The elements 1 and 5 can be used as heating elements concurrently.

The strip 1 only may be used as a heating element; in this case, the strip 5 will be auxiliary; or the strip 5 only may be used as a heating element, in this case the element 1 will be auxiliary. The strip 5 then can be configured as an insertion made of any material, including with non-magnetic properties, and can be placed between the elements 1 and 2.

The device can be operated without using the strip 5. In this case, the magnets 7 press the heating element 1 directly to the material of layers 2, 3 and 4.

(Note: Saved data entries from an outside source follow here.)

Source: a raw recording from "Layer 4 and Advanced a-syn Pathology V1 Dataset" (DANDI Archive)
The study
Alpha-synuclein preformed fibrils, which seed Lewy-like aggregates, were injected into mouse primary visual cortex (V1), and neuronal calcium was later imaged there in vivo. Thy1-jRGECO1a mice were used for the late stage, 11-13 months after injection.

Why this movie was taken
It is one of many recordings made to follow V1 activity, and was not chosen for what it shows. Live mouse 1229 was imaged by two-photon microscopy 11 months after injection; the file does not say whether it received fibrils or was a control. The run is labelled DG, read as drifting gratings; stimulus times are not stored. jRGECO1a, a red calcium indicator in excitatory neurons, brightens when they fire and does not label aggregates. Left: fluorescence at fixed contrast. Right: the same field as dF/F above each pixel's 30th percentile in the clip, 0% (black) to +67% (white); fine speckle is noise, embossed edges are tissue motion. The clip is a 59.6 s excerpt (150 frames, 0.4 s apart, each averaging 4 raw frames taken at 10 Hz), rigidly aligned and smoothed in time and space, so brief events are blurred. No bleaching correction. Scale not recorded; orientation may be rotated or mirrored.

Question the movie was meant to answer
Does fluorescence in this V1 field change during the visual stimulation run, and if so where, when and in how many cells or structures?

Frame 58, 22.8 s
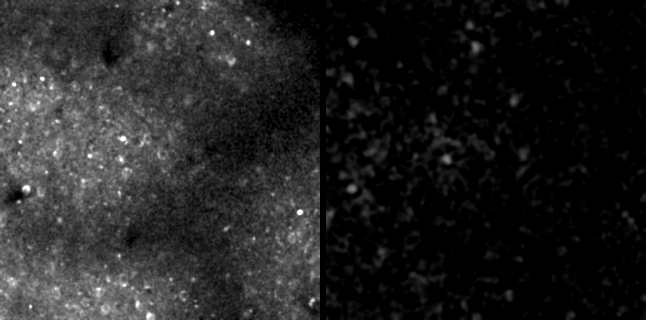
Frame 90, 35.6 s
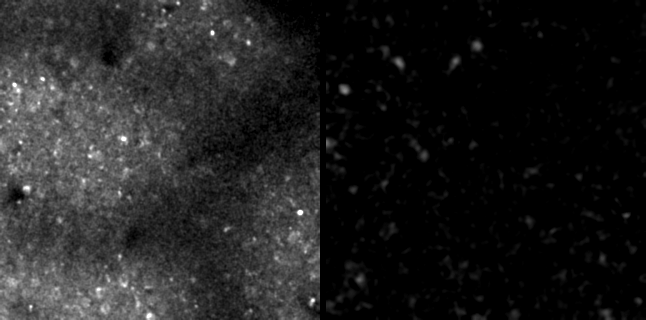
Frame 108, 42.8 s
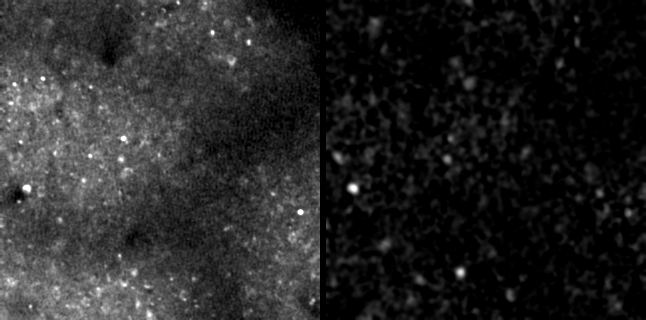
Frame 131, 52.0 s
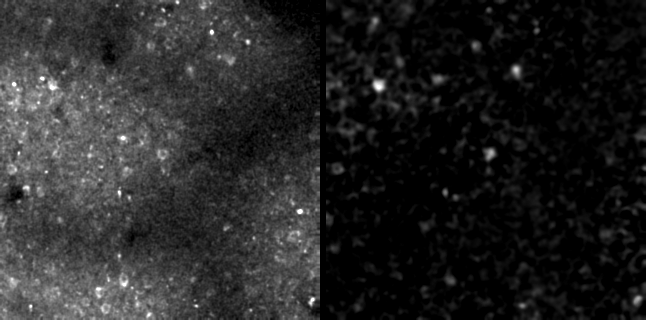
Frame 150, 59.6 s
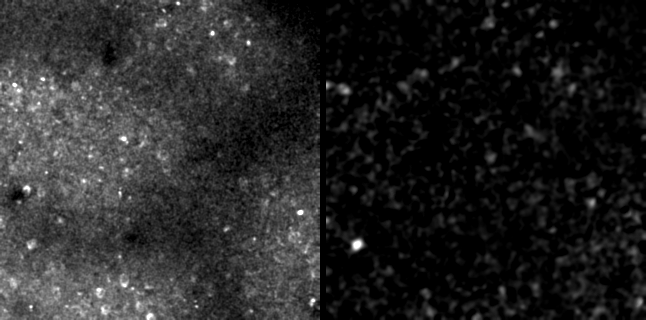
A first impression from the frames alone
A neuron that fires midway between the shared rises. The same soma-sized site is raised at 23.6 s, 47.6-49.2 s (the intense burst at 48.0-48.8 s) and 52.0-52.4 s. The field crests are near 21.6/25.6, 45.6/50.0 and 50.0/54 s, so each event falls close to the midpoint of a cycle, when the neuropil is quiet. The notes treated 48 s as a single burst with a possible return and did not link it to 23.6 s. If the beat is a trial clock, this could be a neuron responding at stimulus offset or between trials, or one suppressed by contrast; that is inference. Three events can share a phase by chance. The later two follow the slight shift from about 43 s, but the 23.6 s event comes from an earlier, steadier view.

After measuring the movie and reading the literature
One neuron's bursts between shared four-second rises
In a live mouse's visual cortex one neuron really did fire three times in the quiet gaps of a shared 4-second brightening, but three bursts from one of 32 repeatedly active sites are too few to show a response to stimulus end, and the same cell was silent in the mouse's other 11-month run.

Tests first, because they decide this. The claim needs stimulus times, and none are stored. It needs replication, and the same cell was silent in the one other movie that contains it. It needs a phase test that survives selection, and none does.

What is seen is real. At the edge of the cell-rich area a soma-sized ring, faint at rest, lights up around its whole rim and fades. Its strongest burst nearly doubles its fluorescence at 48.4 s; events at 23.6 and 52.0-52.4 s are about a third above baseline. The image is steady then, and the peaks stay without neuropil subtraction. A fourth event near 56.6 s overlaps poorly matched frames and is insecure.

The reader's timing also holds. Between the actual neighbouring crests of the field the three events fall at 0.50, 0.64 and 0.42 of the gap. On a fitted 4.0 s clock they look later, 0.51-0.71. Blurring from averaging and smoothing shifted a simulated peak by only 0.05 s.

The 4 s field beat is real, and is the strongest rhythm in four of five other movies, other mice included. That points to a stimulus schedule, but this is inference.

Whether this cell is tied to the beat cannot be told. Three events give a Rayleigh p of 0.12, and circular shifts give 0.4-0.5. One null, which rolls each cycle separately, gives 0.009, but there were 32 repeatedly active sites to choose from. Of those, 19 are at least as phase-tight as this cell. My first count suggested an excess of late cells; with each cell's own intervals kept it vanishes (9 against 11.3 expected), and none of four movies shows one. Cells confined to the first half of the cycle after the crest are instead in excess in two of the four.

In the companion run this patch of tissue aligns at 0.94 correlation. The cell's main-movie events, added to its trace there, would always have been detected, yet nothing above 2.15 SD occurred. Most shared sites were silent there too (42 of 60), so this is a failure to replicate, not a refutation.

An offset or late response remains possible, and late V1 activity after gratings is known (PMC4537103). Sparse firing that happened to miss the crests explains the data as well. Contrast suppression is unlikely, since the cell is dark in most gaps. Nothing bears on synuclein, as the group is unrecorded. The full run folded on stimulus times would settle it.

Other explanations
1. Stimulus-offset or delayed response (about 20%). For: half-rises at raw frame modulo 40 = 21.5, 29.8, 28.8 (33.2 for the insecure event) follow a shared crest near 8. Against: stimulus duration is unknown, half-rises of the clear events spread over 0.8 s, only 3 of 15 cycles respond, and it is silent in the companion run. Decisive test, not possible here: fold the full run on stored stimulus times and directions.
2. Tuned grating response late in the stimulus (about 12%). Cannot be excluded without direction labels; 11 of 19 phase-tight sites peak at 10-20 raw frames, 5 of 19 at 20-40.
3. Contrast-suppressed neuron (about 2%). Against: dark in 12 of 15 quiet gaps or more.
4. Motion, focus or neuropil subtraction (about 1% for the three clear events; more for 56.4-56.8 s).
5. For the beat itself, light leak: in the main movie, 429 and 702 it grows with tissue brightness, which favours indicator signal; in 443, and partly 663, it does not, so a leak or out-of-focus share is not excluded there.

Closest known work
Nearest, PMC4537103 (opened in passages): Funayama 2015; a grating flash in mouse V1 gives an early response and a late reactivation lasting about 2 s, confirmed by two-photon calcium imaging. Same: single-cell activity well after the shared response. Differs: known stimulus times, many trials, and late activity in the population activated early. What is left as new here: nothing established.
PMC5519560 (passages): V1 neuropil follows gratings more reliably than single cells; same contrast of reliable neuropil and variable cells, no late cell claimed in the passages read.
PMC6181368 (passages): Thy1-jRGECO1a V1 grating responses, half-decay about 0.11-0.18 s; too short to carry a crest response across the gap.
PMC6971207 (passages): layer 4 grating responses; no late cell in the passages read.
PMC8643497 (passages): fibril model, cortical calcium in vivo; whisking, not visual stimuli.

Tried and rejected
A group of late cells: withdrawn. A check gave 9 of 32 against a uniform null of 4.6, but with each cell's intervals kept the null is 11.3 (p 0.86). Five late windows in main, 429, 702 and 649 gave no excess; an early window (0-0.5) did, in main (13 against 7.9, p 0.017) and 429 (12 against 6.4, p 0.003).
Neuropil over-subtraction: rejected, peaks stay uncorrected. Motion or depth: rejected for the three clear events.
Wrong cell or plane in the companion run: rejected, correlation 0.96 overall and 0.94 around the cell. Missed detection there: rejected by event injection, 4 of 4 event shapes always above 3 SD, median 6.2-22.3 SD; injection does not model motion. Silence is common, 42 of 60 shared sites, so it is weak evidence against.
Stable phase across runs: of 5 sites with at least 2 events in both, 3 kept their phase within 0.14 cycle and 2 moved by about a third.
Onset from file start: crest at raw frame modulo 40 = 8.1, 8.4, 9.3, 12.0, 16.9, 34.9; not aligned over six (p 0.11).
Processing: averaging and symmetric smoothing moved a simulated peak by 0.05 s, far less than the gap. The excerpt is 59.6 of 150 s, so events elsewhere are unseen, and that could change the phase picture.

There may be the case where the materials 2 and 4 are joined together without using a heat-activated adhesive layer 3. In this case, the temperature and time of exposure to the heat from the heating element should be sufficient to weld the strips (layers) 2,4. There may be another adhesive layer 3 between the strips 2 and 4, and an additional layer of heat- activated adhesive medium can also be placed. In this case, the temperature and time of exposure to the heat from the heating element 1 or 1 and 4 shall be sufficient to activate the adhesive layer 3 or a layer of a hot melt adhesive composition.

Industrial applicability Thus, the embodiment of the claimed invention results in expanding the range of devices (a magnetic welding machine) for joining dissimilar materials through the creation of an original efficient device for joining materials which has high reliability and durability, the possibility of implementing its function and low-cost serial production.